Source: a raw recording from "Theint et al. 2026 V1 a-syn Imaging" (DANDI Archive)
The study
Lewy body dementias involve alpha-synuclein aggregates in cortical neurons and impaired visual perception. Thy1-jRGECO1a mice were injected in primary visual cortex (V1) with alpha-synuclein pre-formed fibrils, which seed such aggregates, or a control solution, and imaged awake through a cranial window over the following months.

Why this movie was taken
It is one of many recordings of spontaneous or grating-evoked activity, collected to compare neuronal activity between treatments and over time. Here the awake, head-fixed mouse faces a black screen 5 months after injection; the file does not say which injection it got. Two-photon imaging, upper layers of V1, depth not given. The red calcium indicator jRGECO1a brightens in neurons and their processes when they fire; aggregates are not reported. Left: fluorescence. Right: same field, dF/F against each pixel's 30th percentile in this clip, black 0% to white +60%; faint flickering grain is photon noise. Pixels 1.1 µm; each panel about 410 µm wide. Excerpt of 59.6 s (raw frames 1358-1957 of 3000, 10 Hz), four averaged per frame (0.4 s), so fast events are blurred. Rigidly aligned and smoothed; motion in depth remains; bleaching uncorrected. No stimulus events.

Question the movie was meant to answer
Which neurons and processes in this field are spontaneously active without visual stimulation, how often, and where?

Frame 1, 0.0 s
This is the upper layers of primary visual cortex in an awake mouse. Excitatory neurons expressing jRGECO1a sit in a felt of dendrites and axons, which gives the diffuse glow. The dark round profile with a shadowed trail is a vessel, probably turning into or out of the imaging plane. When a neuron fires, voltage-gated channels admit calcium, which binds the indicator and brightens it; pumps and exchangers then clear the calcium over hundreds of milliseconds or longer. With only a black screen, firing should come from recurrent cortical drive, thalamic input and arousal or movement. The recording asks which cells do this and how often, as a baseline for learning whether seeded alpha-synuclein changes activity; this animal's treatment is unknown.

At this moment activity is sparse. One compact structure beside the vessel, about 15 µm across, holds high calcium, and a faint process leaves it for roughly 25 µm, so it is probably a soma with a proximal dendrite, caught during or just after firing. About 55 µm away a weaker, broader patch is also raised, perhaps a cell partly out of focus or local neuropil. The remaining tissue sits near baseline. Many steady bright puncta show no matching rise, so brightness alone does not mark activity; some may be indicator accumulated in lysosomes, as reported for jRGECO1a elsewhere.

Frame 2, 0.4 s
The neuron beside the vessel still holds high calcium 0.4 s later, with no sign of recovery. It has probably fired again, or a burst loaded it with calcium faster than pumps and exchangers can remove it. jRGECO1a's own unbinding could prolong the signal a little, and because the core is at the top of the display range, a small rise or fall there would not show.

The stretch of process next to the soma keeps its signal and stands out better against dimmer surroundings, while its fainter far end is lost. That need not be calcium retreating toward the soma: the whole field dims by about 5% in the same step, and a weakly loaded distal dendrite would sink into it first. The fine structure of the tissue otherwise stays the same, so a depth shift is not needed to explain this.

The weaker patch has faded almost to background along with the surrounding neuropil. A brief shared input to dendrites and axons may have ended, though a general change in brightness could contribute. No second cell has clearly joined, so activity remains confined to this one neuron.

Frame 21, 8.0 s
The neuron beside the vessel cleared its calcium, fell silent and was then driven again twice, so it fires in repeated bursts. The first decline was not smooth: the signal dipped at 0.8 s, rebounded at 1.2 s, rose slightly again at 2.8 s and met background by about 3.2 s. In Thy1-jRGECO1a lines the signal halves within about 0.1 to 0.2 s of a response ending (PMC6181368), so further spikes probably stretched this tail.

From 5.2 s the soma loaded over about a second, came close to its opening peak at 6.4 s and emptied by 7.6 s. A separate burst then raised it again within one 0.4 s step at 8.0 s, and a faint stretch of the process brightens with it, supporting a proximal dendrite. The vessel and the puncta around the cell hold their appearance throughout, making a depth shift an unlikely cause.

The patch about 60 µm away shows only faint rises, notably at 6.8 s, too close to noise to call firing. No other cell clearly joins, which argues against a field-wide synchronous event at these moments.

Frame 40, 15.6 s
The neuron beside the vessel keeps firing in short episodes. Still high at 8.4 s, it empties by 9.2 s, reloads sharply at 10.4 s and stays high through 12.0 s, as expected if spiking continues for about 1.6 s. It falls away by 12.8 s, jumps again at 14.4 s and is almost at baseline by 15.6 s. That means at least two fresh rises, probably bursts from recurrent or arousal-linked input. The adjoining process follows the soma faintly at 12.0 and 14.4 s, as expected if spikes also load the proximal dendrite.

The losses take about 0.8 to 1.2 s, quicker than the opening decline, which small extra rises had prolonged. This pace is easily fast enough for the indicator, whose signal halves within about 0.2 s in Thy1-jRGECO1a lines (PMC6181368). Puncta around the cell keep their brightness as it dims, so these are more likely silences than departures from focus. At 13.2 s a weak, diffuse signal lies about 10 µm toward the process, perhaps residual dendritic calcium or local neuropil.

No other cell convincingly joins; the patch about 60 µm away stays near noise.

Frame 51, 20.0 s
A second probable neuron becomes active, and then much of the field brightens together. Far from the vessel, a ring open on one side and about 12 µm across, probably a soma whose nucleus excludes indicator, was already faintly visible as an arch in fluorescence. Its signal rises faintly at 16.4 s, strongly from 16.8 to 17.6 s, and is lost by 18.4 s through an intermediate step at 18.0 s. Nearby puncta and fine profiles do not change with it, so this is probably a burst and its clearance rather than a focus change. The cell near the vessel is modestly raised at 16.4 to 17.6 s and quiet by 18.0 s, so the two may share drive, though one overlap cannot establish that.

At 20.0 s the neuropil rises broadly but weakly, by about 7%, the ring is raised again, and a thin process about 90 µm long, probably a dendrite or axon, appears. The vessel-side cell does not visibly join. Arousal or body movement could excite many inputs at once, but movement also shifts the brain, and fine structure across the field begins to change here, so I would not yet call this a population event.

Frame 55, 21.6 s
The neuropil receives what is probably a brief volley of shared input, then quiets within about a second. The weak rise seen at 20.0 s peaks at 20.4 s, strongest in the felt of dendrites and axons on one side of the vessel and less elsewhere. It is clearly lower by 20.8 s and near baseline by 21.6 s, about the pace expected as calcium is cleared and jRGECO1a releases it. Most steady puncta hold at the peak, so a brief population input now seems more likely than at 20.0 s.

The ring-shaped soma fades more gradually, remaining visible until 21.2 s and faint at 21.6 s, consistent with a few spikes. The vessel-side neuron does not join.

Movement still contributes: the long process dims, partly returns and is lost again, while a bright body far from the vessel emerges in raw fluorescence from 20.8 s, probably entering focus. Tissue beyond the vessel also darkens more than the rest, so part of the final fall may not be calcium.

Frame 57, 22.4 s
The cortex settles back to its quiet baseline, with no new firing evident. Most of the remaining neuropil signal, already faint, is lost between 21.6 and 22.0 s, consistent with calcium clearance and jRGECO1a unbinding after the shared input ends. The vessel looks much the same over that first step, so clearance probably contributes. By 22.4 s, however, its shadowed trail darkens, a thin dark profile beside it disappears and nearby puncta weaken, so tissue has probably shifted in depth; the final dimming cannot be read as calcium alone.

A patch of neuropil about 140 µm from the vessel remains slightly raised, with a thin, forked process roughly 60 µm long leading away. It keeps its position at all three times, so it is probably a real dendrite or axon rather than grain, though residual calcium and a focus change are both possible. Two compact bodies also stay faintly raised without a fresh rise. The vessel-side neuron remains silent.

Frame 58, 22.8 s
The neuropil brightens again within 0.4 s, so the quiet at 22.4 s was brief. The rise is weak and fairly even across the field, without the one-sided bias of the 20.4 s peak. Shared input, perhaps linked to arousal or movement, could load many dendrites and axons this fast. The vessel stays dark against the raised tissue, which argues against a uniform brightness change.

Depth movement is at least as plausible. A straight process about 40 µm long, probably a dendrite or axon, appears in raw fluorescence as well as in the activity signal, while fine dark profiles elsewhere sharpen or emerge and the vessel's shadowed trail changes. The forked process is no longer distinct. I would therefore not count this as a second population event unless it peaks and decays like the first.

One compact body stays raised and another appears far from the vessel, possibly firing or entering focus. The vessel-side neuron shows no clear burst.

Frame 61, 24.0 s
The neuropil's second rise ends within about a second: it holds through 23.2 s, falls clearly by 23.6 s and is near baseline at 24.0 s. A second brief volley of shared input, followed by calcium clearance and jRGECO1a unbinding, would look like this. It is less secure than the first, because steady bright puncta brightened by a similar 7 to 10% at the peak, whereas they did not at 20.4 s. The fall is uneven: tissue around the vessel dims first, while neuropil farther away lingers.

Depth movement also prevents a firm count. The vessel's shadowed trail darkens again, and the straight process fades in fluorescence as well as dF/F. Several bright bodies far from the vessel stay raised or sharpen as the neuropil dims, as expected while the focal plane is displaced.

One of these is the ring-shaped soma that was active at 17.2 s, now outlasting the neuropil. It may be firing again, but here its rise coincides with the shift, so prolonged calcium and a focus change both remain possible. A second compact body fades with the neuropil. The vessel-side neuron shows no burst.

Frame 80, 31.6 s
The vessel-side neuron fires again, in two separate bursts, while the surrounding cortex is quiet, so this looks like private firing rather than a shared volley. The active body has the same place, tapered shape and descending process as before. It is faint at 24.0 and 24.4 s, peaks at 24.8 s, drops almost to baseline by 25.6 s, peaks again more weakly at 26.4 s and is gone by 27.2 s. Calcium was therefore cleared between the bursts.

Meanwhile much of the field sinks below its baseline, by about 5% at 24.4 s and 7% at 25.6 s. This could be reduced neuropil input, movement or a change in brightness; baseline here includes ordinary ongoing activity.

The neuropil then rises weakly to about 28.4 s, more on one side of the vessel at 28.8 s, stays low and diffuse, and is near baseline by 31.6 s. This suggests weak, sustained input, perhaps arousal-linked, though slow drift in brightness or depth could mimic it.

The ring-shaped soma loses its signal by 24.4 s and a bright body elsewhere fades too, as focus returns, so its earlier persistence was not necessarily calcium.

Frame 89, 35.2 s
***
▸ Task to complete
Everything above from the line with "At 20.0 s the" to the line with "The ring-shaped soma fades", both included, must be repeated exactly, and nothing outside that range.

▸ Response to this exercise
At 20.0 s the neuropil rises broadly but weakly, by about 7%, the ring is raised again, and a thin process about 90 µm long, probably a dendrite or axon, appears. The vessel-side cell does not visibly join. Arousal or body movement could excite many inputs at once, but movement also shifts the brain, and fine structure across the field begins to change here, so I would not yet call this a population event.

Frame 55, 21.6 s
The neuropil receives what is probably a brief volley of shared input, then quiets within about a second. The weak rise seen at 20.0 s peaks at 20.4 s, strongest in the felt of dendrites and axons on one side of the vessel and less elsewhere. It is clearly lower by 20.8 s and near baseline by 21.6 s, about the pace expected as calcium is cleared and jRGECO1a releases it. Most steady puncta hold at the peak, so a brief population input now seems more likely than at 20.0 s.

The ring-shaped soma fades more gradually, remaining visible until 21.2 s and faint at 21.6 s, consistent with a few spikes. The vessel-side neuron does not join.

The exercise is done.